## ABOUT THIS EXERCISE
Write the listing out once more, identical to the original but without pictures.
━━━━━━━━━━━━━━━━
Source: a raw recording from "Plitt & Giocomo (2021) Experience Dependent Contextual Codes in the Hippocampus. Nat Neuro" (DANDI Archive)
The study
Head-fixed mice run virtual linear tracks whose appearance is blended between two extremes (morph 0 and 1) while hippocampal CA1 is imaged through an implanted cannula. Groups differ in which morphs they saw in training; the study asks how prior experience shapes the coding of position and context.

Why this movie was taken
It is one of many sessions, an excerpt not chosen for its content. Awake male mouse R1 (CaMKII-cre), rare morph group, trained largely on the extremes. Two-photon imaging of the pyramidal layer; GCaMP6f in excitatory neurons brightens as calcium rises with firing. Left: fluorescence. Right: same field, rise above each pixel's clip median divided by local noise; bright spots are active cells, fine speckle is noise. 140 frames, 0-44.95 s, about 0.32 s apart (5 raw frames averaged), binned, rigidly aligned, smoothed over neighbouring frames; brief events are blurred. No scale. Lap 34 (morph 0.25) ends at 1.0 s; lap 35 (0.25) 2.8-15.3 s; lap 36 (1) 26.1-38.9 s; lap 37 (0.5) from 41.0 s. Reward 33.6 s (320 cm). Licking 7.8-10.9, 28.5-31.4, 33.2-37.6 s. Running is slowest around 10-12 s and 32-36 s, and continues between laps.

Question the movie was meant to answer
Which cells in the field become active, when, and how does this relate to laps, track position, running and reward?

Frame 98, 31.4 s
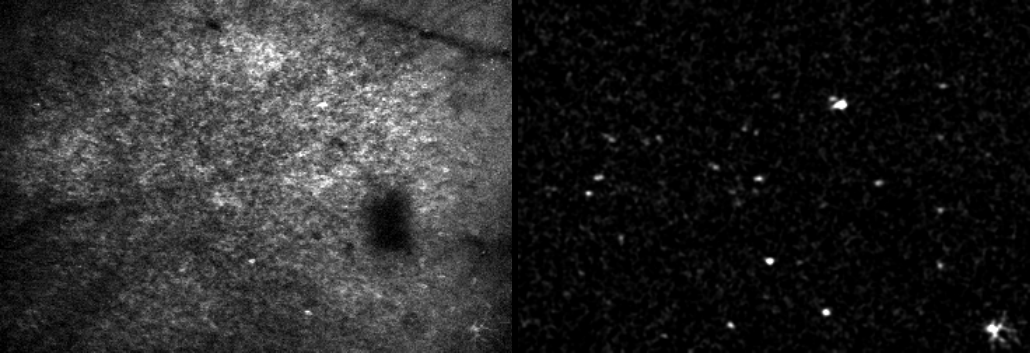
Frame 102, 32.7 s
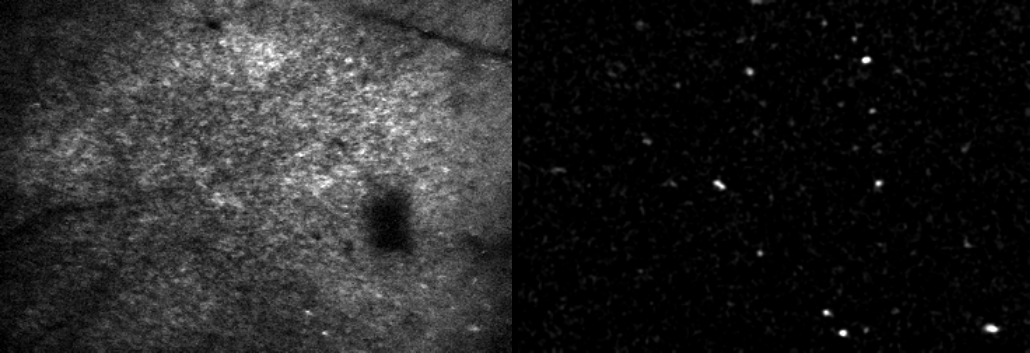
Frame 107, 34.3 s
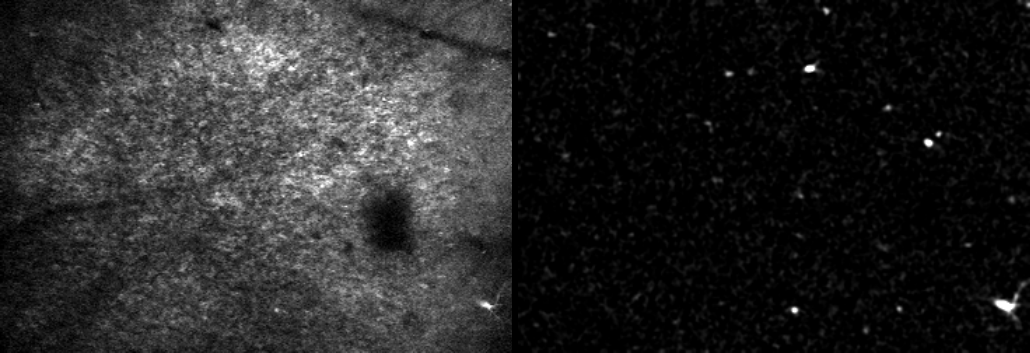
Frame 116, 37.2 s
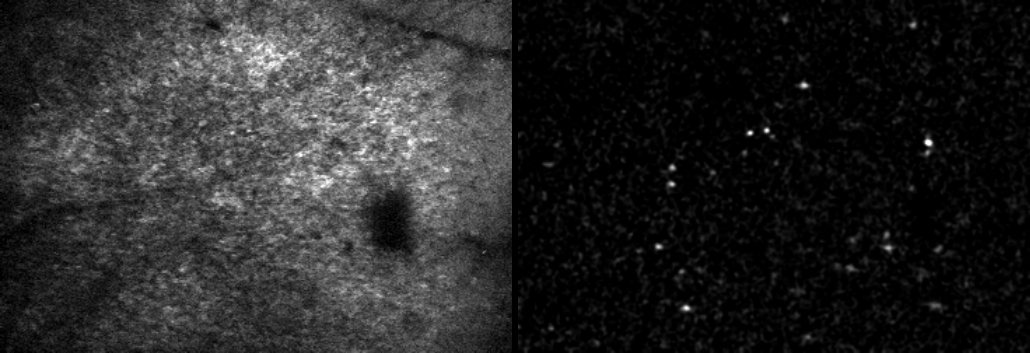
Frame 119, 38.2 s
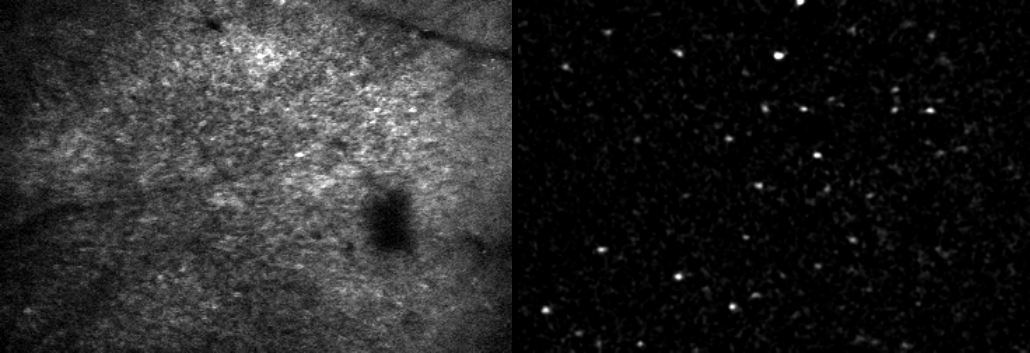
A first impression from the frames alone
Dendrite-filling events in two adjacent cells on the approach to, and during, the reward stop: candidate plateau potentials. Seen: the first corner cell fills its processes at 31.4-32.0 s. A different adjacent cell fills its own from about 33.0 s and stays bright with processes through 34.6 s, while most cells in the sheet light only as small compact spots. The second event begins before reward (33.6 s), so delivery did not start it. The corner shows no comparable event in the frames from lap 35's slow, licking stretch (10.0-12.6 s), a lap with no listed reward. Known: in CA1, long dendritic plateau potentials load dendrites with calcium and can create a new place field within one or a few laps. Inference: these could be plateau or complex-burst events, so the movie may have caught place-field formation near the reward site. An ordinary strong burst in cells whose dendrites happen to lie in the imaging plane would look the same.

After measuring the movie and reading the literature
Two neighbouring neurons light up, branches included
As a mouse slowed and stopped near a reward, two neighbouring brain cells at the corner of the imaged field lit up one after the other, branches included, but this 45-second clip cannot tell ordinary strong firing from the special events that create place memories.

What cannot be tested comes first. There is no voltage record, no anatomical stack and no later morph 1 lap, so neither a plateau nor a new place field can be shown here.

What is seen: two neighbouring neurons in the lower corner of this CA1 field light up one after the other, processes included, as the mouse slows and stops near reward. The branches are in raw fluorescence; frame averaging and smoothing blur the timing but could not draw them. Cell A glows from 30.7 s and peaks at 32.0 s. Cell B starts at 33.0 s, before reward at 33.6 s, and keeps its processes bright to 34.6 s. Each soma peaks at about 36 times the noise and is otherwise silent in this 45 s excerpt, including lap 35's slow, licking stretch. Texture matching excludes a focus shift.

Are the events unusual? Their height is not: compact somata match them. Cell B is long, at the 99th percentile of 318 sources; A is at the 90th. The branches do set them apart. None of 13 comparison in-layer cells, the next brightest, shows any, although A's processes added artificially to the same places would have been detected in 12 of 13. Either the in-layer cells' processes leave the plane, or their dendrites did not take part in the same way.

I favour the first, ordinary strong firing in cells whose processes lie flat, at about 55%. Weaker events occur in the same corner between laps, one isolated cell in another mouse fills its processes while running, and such events are common in a third. The evidence against it is real: sparse surroundings did not predict visible branches (1 of 8 bright cells), B is long, and A's processes slightly lead its soma, though faster calcium kinetics in thin processes would give the same lead (PMC9795003). A plateau in at least one cell stays at about 37%.

Field formation is untested and I put it at about 5%. In a second R1 movie of the same field both cells are silent on a rewarded morph 1 lap, though that corner is shadowed; this says nothing of what followed.

The nearest paper I opened, PMC12483510, finds that large CA1 events often form no field and that somatic imaging cannot confirm plateaus. Plateau-driven plasticity near reward is an established proposal (PMC9668747). What is left here is a clear picture of a known kind of event in two cells. The source paper could not be opened.

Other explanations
1. Plateau or complex-burst event in at least one cell (about 37%; taken as exclusive of an ordinary burst). For: B's duration, filled processes, silence before, slow licking approach, no processes in 13 equally or nearly equally bright in-layer cells, A's processes leading. Against: soma height is not exceptional; A's width is at the 90th percentile; no voltage; apical tuft not seen; geometry could explain the branches.

2. Plateaus that founded place fields near reward (about 5%, a subset of 1). For: silent before in the clip and in the same field in rec_15970434. Missing: any later morph 1 lap; lap 37 is morph 0.5 and only at 214 cm at 44 s.

3. Movement, focus, display artefact or astrocytes (together about 5%). Against: flat texture match, raw-panel branches, process decay in about 0.6 s.

The remaining 3% is other causes. Two separate questions, not in that sum:

Cell type: non-pyramidal cells such as horizontal stratum oriens interneurons with leaky expression (about 15%). For: A is multipolar with in-plane processes; such interneurons are imaged with soma and dendrites in one plane (PMC6428725). Against: CaMKII-cre, and silence through about 30 s of mostly running.

Prior tuning: the cells already had morph 1 reward-approach responses (about 25%). Against: no response in the morph 1 lap of rec_15970434 (shadowed, other session). Earlier laps in the main clip are morph 0.25, so silence there may only reflect context.

Coupling between A and B cannot be separated from chance with one sequence.

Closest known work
NEAREST OPENED: PMC12483510 (passages read). Two-photon somatic calcium in CA1 during virtual corridors with a reward zone. Same: large calcium events on laps to reward. It finds that in about a quarter of sessions field-forming transients could be matched with larger ones that formed no field, and says somatic imaging cannot confirm dendritic plateaus. Left as new here: only that processes are visible in two neighbouring cells in sequence at one reward approach, an image and not a new principle.

PMC9668747 (passages read): plateau-driven plasticity proposed to build the CA1 over-representation of reward, related to low speed. Differs: field formation and pharmacology over sessions.

PMC13247236 (passages read): large plateau-like CA1 events (above 10 SD); licking raised their rate but lowered success in forming odor fields. Differs: odor task, somatic. A and B pass a nominal 10 SD height, but so would many compact cells here, and my noise unit differs from theirs.

PMC13475495 (passages read): soma and apical dendrite calcium in navigating mice; putative plateaus only occasionally induce fields. Differs: CA3.

PMC6428725 (passages read): oriens/alveus interneurons in awake mice with soma and dendrites in one plane. Differs: targeted interneurons.

PMC9795003 (abstract passage): faster calcium rise in dendrites than soma, in culture.

PMC10153397: search abstract only, not opened. Sheffield and Dombeck 2015: recalled, untested; the id I tried was not in the collection.

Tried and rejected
'Branches track cell location' as a general rule: withdrawn. Only 1 of 8 sparse bright cells passed the branch test. The annulus measure is crude: it also responds to active neighbours, and the R3 branched cell did not enter the bright list.

In-layer background hides processes: rejected for 12 of 13 cells by injection; the 13th (211,276) had too variable a background. The injected template is A's processes within 22 px, added at full strength.

Dendritic initiation in A: not adopted (one-frame lead, smoothing, faster thin-process kinetics). Late negative values of process minus ring are ring contamination by B.

Exceptional amplitude: rejected. Focus shift: rejected.

Same-field test, rec_15970434: registration 0.90; both cells silent, maximum 2.5 and 2.4 MAD. A shadow lowers the corner from 59 to 23 in brightness and from 5.7 to 2.6 in texture contrast; texture correlation there stays 0.67-0.75. Scaling by contrast, an A-sized event should still give over 50 units against noise 2.5. Session order is not in the record I read.

F3 large-event onsets: 23 of 59 in slow bins against 13.4 expected. Favours a link to slowing, but post hoc, clustered at one stop, with a field-wide diffuse change at frames 105-106, another mouse and another virus; not used.

Area screen: finds A and B as the largest two in the main movie but misses the R3 cell, so it undercounts.
━━━━━━━━━━━━━━━━
## SOLUTION TO THIS TASK
Source: a raw recording from "Plitt & Giocomo (2021) Experience Dependent Contextual Codes in the Hippocampus. Nat Neuro" (DANDI Archive)
The study
Head-fixed mice run virtual linear tracks whose appearance is blended between two extremes (morph 0 and 1) while hippocampal CA1 is imaged through an implanted cannula. Groups differ in which morphs they saw in training; the study asks how prior experience shapes the coding of position and context.

Why this movie was taken
It is one of many sessions, an excerpt not chosen for its content. Awake male mouse R1 (CaMKII-cre), rare morph group, trained largely on the extremes. Two-photon imaging of the pyramidal layer; GCaMP6f in excitatory neurons brightens as calcium rises with firing. Left: fluorescence. Right: same field, rise above each pixel's clip median divided by local noise; bright spots are active cells, fine speckle is noise. 140 frames, 0-44.95 s, about 0.32 s apart (5 raw frames averaged), binned, rigidly aligned, smoothed over neighbouring frames; brief events are blurred. No scale. Lap 34 (morph 0.25) ends at 1.0 s; lap 35 (0.25) 2.8-15.3 s; lap 36 (1) 26.1-38.9 s; lap 37 (0.5) from 41.0 s. Reward 33.6 s (320 cm). Licking 7.8-10.9, 28.5-31.4, 33.2-37.6 s. Running is slowest around 10-12 s and 32-36 s, and continues between laps.

Question the movie was meant to answer
Which cells in the field become active, when, and how does this relate to laps, track position, running and reward?

Frame 98, 31.4 s
Frame 102, 32.7 s
Frame 107, 34.3 s
Frame 116, 37.2 s
Frame 119, 38.2 s
A first impression from the frames alone
Dendrite-filling events in two adjacent cells on the approach to, and during, the reward stop: candidate plateau potentials. Seen: the first corner cell fills its processes at 31.4-32.0 s. A different adjacent cell fills its own from about 33.0 s and stays bright with processes through 34.6 s, while most cells in the sheet light only as small compact spots. The second event begins before reward (33.6 s), so delivery did not start it. The corner shows no comparable event in the frames from lap 35's slow, licking stretch (10.0-12.6 s), a lap with no listed reward. Known: in CA1, long dendritic plateau potentials load dendrites with calcium and can create a new place field within one or a few laps. Inference: these could be plateau or complex-burst events, so the movie may have caught place-field formation near the reward site. An ordinary strong burst in cells whose dendrites happen to lie in the imaging plane would look the same.

After measuring the movie and reading the literature
Two neighbouring neurons light up, branches included
As a mouse slowed and stopped near a reward, two neighbouring brain cells at the corner of the imaged field lit up one after the other, branches included, but this 45-second clip cannot tell ordinary strong firing from the special events that create place memories.

What cannot be tested comes first. There is no voltage record, no anatomical stack and no later morph 1 lap, so neither a plateau nor a new place field can be shown here.

What is seen: two neighbouring neurons in the lower corner of this CA1 field light up one after the other, processes included, as the mouse slows and stops near reward. The branches are in raw fluorescence; frame averaging and smoothing blur the timing but could not draw them. Cell A glows from 30.7 s and peaks at 32.0 s. Cell B starts at 33.0 s, before reward at 33.6 s, and keeps its processes bright to 34.6 s. Each soma peaks at about 36 times the noise and is otherwise silent in this 45 s excerpt, including lap 35's slow, licking stretch. Texture matching excludes a focus shift.

Are the events unusual? Their height is not: compact somata match them. Cell B is long, at the 99th percentile of 318 sources; A is at the 90th. The branches do set them apart. None of 13 comparison in-layer cells, the next brightest, shows any, although A's processes added artificially to the same places would have been detected in 12 of 13. Either the in-layer cells' processes leave the plane, or their dendrites did not take part in the same way.

I favour the first, ordinary strong firing in cells whose processes lie flat, at about 55%. Weaker events occur in the same corner between laps, one isolated cell in another mouse fills its processes while running, and such events are common in a third. The evidence against it is real: sparse surroundings did not predict visible branches (1 of 8 bright cells), B is long, and A's processes slightly lead its soma, though faster calcium kinetics in thin processes would give the same lead (PMC9795003). A plateau in at least one cell stays at about 37%.

Field formation is untested and I put it at about 5%. In a second R1 movie of the same field both cells are silent on a rewarded morph 1 lap, though that corner is shadowed; this says nothing of what followed.

The nearest paper I opened, PMC12483510, finds that large CA1 events often form no field and that somatic imaging cannot confirm plateaus. Plateau-driven plasticity near reward is an established proposal (PMC9668747). What is left here is a clear picture of a known kind of event in two cells. The source paper could not be opened.

Other explanations
1. Plateau or complex-burst event in at least one cell (about 37%; taken as exclusive of an ordinary burst). For: B's duration, filled processes, silence before, slow licking approach, no processes in 13 equally or nearly equally bright in-layer cells, A's processes leading. Against: soma height is not exceptional; A's width is at the 90th percentile; no voltage; apical tuft not seen; geometry could explain the branches.

2. Plateaus that founded place fields near reward (about 5%, a subset of 1). For: silent before in the clip and in the same field in rec_15970434. Missing: any later morph 1 lap; lap 37 is morph 0.5 and only at 214 cm at 44 s.

3. Movement, focus, display artefact or astrocytes (together about 5%). Against: flat texture match, raw-panel branches, process decay in about 0.6 s.

The remaining 3% is other causes. Two separate questions, not in that sum:

Cell type: non-pyramidal cells such as horizontal stratum oriens interneurons with leaky expression (about 15%). For: A is multipolar with in-plane processes; such interneurons are imaged with soma and dendrites in one plane (PMC6428725). Against: CaMKII-cre, and silence through about 30 s of mostly running.

Prior tuning: the cells already had morph 1 reward-approach responses (about 25%). Against: no response in the morph 1 lap of rec_15970434 (shadowed, other session). Earlier laps in the main clip are morph 0.25, so silence there may only reflect context.

Coupling between A and B cannot be separated from chance with one sequence.

Closest known work
NEAREST OPENED: PMC12483510 (passages read). Two-photon somatic calcium in CA1 during virtual corridors with a reward zone. Same: large calcium events on laps to reward. It finds that in about a quarter of sessions field-forming transients could be matched with larger ones that formed no field, and says somatic imaging cannot confirm dendritic plateaus. Left as new here: only that processes are visible in two neighbouring cells in sequence at one reward approach, an image and not a new principle.

PMC9668747 (passages read): plateau-driven plasticity proposed to build the CA1 over-representation of reward, related to low speed. Differs: field formation and pharmacology over sessions.

PMC13247236 (passages read): large plateau-like CA1 events (above 10 SD); licking raised their rate but lowered success in forming odor fields. Differs: odor task, somatic. A and B pass a nominal 10 SD height, but so would many compact cells here, and my noise unit differs from theirs.

PMC13475495 (passages read): soma and apical dendrite calcium in navigating mice; putative plateaus only occasionally induce fields. Differs: CA3.

PMC6428725 (passages read): oriens/alveus interneurons in awake mice with soma and dendrites in one plane. Differs: targeted interneurons.

PMC9795003 (abstract passage): faster calcium rise in dendrites than soma, in culture.

PMC10153397: search abstract only, not opened. Sheffield and Dombeck 2015: recalled, untested; the id I tried was not in the collection.

Tried and rejected
'Branches track cell location' as a general rule: withdrawn. Only 1 of 8 sparse bright cells passed the branch test. The annulus measure is crude: it also responds to active neighbours, and the R3 branched cell did not enter the bright list.

In-layer background hides processes: rejected for 12 of 13 cells by injection; the 13th (211,276) had too variable a background. The injected template is A's processes within 22 px, added at full strength.

Dendritic initiation in A: not adopted (one-frame lead, smoothing, faster thin-process kinetics). Late negative values of process minus ring are ring contamination by B.

Exceptional amplitude: rejected. Focus shift: rejected.

Same-field test, rec_15970434: registration 0.90; both cells silent, maximum 2.5 and 2.4 MAD. A shadow lowers the corner from 59 to 23 in brightness and from 5.7 to 2.6 in texture contrast; texture correlation there stays 0.67-0.75. Scaling by contrast, an A-sized event should still give over 50 units against noise 2.5. Session order is not in the record I read.

F3 large-event onsets: 23 of 59 in slow bins against 13.4 expected. Favours a link to slowing, but post hoc, clustered at one stop, with a field-wide diffuse change at frames 105-106, another mouse and another virus; not used.

Area screen: finds A and B as the largest two in the main movie but misses the R3 cell, so it undercounts.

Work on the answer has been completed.